2. Make sure your name fits the person’s age. Patricia, Barbara and Sheila, for instance, were very popular in the Thirties and Forties, but they’ve gone out of fashion.  And how many eighty year old Kylies or Tegans do you know? Exactly. If you need ideas, there’s plenty of information online about top boys’ and girls’ names in a particular year of birth.

3.  Try not to have too many names beginning with the same letter, as this can become confusing for the reader. Also, read all your names out loud once you’ve picked them. I once had to change someone’s name at the last minute, because I realised that it sounded too similar to someone else’s. This is especially important if your novel is to be made into an audio book.

4. Try alliterative initials if you want a character to be really memorable. This works particularly well with children’s books, think Bilbo Baggins and Rowena Ravenclaw, but use sparingly in adult fiction or you’ll risk irritating your readers.

5. Try to avoid unpronounceable names, unless it’s intentional. I once called a female character ‘Persephone’ precisely because it’s so unusual. The other characters kept mispronouncing the name in different ways and winding her up, which provided lots of comic scope.  

Thank you so much Emma for this interesting post. I completely agree about not having too many names beginning with the same letter,  I've read some books where I've been very confused the whole time for just that reason.

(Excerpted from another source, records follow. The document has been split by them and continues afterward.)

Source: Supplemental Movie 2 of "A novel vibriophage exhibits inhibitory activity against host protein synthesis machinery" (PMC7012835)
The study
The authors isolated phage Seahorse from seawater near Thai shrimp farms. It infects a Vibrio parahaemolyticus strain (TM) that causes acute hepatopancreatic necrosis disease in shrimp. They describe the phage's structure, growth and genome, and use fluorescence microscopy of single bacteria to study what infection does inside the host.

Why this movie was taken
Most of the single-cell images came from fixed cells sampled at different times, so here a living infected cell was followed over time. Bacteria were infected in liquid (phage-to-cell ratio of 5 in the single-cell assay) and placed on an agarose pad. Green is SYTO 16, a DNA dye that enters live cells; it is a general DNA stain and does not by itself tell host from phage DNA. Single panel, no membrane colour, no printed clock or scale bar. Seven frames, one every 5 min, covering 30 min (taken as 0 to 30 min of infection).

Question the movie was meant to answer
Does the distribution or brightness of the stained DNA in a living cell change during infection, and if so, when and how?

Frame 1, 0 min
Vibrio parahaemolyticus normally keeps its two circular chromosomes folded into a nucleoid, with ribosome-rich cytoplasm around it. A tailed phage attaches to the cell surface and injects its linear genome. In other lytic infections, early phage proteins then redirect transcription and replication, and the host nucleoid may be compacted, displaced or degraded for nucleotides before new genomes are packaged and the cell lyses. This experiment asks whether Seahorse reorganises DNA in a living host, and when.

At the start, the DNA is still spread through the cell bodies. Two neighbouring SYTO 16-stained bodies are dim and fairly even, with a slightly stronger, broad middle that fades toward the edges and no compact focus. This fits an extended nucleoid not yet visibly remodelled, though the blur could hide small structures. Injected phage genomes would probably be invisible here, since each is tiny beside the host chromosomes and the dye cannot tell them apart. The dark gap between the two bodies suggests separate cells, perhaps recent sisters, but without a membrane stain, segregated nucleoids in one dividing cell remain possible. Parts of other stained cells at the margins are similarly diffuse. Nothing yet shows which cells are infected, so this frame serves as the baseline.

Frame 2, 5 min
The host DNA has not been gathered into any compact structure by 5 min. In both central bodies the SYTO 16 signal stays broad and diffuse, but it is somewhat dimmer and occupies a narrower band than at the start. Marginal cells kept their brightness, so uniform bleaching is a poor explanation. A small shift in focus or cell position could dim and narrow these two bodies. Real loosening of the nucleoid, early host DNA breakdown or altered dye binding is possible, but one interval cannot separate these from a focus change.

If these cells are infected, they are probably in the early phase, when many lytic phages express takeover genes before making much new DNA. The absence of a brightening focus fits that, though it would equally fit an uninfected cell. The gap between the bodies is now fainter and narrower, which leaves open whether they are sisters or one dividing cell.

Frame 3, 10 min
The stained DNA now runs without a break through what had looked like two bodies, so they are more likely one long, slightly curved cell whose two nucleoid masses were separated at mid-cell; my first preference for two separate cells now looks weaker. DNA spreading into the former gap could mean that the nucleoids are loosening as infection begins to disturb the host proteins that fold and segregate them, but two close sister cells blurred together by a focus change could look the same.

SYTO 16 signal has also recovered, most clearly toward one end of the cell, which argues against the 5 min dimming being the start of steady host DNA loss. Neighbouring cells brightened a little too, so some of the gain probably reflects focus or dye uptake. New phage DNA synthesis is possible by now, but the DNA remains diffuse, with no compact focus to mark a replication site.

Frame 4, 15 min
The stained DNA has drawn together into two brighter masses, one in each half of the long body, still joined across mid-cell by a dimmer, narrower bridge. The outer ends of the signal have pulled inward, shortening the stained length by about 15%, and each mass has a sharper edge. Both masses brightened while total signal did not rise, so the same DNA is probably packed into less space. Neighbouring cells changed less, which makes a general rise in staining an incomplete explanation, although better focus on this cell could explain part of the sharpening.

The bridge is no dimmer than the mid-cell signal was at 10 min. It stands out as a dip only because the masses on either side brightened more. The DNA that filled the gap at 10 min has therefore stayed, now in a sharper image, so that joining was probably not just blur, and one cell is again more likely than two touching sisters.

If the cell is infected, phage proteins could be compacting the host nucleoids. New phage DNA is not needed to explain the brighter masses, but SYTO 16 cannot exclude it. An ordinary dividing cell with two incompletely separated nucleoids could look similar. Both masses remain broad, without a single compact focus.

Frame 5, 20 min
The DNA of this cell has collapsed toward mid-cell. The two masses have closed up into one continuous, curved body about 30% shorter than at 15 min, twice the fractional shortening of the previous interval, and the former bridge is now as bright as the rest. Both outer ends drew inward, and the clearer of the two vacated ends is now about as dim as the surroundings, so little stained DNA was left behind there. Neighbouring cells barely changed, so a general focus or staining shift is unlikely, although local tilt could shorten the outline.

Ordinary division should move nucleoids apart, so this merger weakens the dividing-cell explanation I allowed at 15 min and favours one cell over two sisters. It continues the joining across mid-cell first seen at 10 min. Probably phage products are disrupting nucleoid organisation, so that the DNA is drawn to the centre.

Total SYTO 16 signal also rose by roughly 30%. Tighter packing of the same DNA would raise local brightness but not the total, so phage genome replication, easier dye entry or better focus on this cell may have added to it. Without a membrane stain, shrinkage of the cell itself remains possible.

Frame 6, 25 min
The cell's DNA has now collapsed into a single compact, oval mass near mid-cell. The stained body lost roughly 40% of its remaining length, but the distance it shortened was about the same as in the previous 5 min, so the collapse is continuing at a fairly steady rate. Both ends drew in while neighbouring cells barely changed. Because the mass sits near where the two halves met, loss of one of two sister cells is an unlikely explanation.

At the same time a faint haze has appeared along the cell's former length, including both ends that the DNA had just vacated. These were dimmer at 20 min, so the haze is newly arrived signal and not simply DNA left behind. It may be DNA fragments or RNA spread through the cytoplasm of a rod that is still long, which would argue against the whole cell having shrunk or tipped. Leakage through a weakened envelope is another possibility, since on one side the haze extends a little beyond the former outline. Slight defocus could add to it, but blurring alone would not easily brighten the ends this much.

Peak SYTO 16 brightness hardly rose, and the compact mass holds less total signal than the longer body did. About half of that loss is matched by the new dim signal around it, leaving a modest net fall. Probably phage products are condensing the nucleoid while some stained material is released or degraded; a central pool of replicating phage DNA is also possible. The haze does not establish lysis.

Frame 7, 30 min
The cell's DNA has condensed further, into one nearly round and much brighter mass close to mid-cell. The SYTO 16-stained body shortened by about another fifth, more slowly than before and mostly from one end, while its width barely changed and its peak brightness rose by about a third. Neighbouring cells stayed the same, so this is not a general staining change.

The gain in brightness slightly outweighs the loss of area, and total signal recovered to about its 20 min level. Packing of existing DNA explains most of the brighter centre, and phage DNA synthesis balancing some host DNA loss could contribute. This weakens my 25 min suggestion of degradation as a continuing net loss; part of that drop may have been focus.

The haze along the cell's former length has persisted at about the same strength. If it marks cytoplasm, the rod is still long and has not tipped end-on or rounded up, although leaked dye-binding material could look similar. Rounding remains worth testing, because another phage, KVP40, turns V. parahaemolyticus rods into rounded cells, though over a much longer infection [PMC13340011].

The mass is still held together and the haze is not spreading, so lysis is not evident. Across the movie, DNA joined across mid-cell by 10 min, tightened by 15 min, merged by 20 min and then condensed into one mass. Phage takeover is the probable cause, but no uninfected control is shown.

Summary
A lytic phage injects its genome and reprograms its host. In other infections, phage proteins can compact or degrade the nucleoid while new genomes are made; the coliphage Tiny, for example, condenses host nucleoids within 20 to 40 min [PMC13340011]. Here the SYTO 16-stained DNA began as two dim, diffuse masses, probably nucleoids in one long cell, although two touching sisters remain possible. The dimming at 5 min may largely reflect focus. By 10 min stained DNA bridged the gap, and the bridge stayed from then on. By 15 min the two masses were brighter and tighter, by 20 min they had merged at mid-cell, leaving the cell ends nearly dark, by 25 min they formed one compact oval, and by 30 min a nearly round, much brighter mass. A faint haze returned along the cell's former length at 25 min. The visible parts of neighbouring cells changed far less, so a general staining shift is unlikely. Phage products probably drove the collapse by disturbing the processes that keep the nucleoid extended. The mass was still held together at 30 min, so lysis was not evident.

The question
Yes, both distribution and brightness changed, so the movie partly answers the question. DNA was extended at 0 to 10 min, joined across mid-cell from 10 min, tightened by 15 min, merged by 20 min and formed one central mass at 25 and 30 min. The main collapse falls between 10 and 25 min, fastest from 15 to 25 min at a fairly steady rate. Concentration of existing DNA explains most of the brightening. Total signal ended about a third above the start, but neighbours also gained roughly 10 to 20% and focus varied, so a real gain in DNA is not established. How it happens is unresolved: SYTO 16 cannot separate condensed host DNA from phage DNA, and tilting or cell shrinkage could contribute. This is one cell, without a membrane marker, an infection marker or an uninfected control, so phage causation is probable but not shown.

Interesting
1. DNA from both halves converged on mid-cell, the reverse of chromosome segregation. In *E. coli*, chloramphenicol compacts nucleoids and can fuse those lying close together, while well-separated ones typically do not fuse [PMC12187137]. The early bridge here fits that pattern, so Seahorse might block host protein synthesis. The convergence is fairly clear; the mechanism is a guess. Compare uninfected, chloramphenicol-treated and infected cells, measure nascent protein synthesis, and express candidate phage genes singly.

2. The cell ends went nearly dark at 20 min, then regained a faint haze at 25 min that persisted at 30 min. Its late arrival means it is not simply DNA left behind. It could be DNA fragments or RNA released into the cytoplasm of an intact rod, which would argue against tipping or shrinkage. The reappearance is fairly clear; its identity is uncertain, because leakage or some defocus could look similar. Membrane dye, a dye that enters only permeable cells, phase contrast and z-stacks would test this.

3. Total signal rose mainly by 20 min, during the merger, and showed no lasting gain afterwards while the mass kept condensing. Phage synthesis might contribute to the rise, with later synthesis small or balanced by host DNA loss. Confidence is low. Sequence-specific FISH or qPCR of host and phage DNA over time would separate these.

Bramble Challoner has had a very normal upbringing. She lives in a semi in the suburbs of London with her parents and works at the call centre down the road. She still goes out with the boy she met at school. At weekends they stay in and watch films on the telly and sometimes hold hands. Bramble is dying for an adventure.
So when her very grand grandfather, Lord Penrose, dies, leaving his huge, rambling house in Cornwall to her, Bramble packs her bags immediately, dragging along her best friend Katie. The sleepy village of Tremarnock had better be ready for its newest residents...

About Emma

Emma Burstall was a newspaper journalist in Devon and Cornwall before becoming a full time author. Tremarnock, the first novel in her series set in a delightful Cornish village, was published in 2015 and became a top-10 bestseller.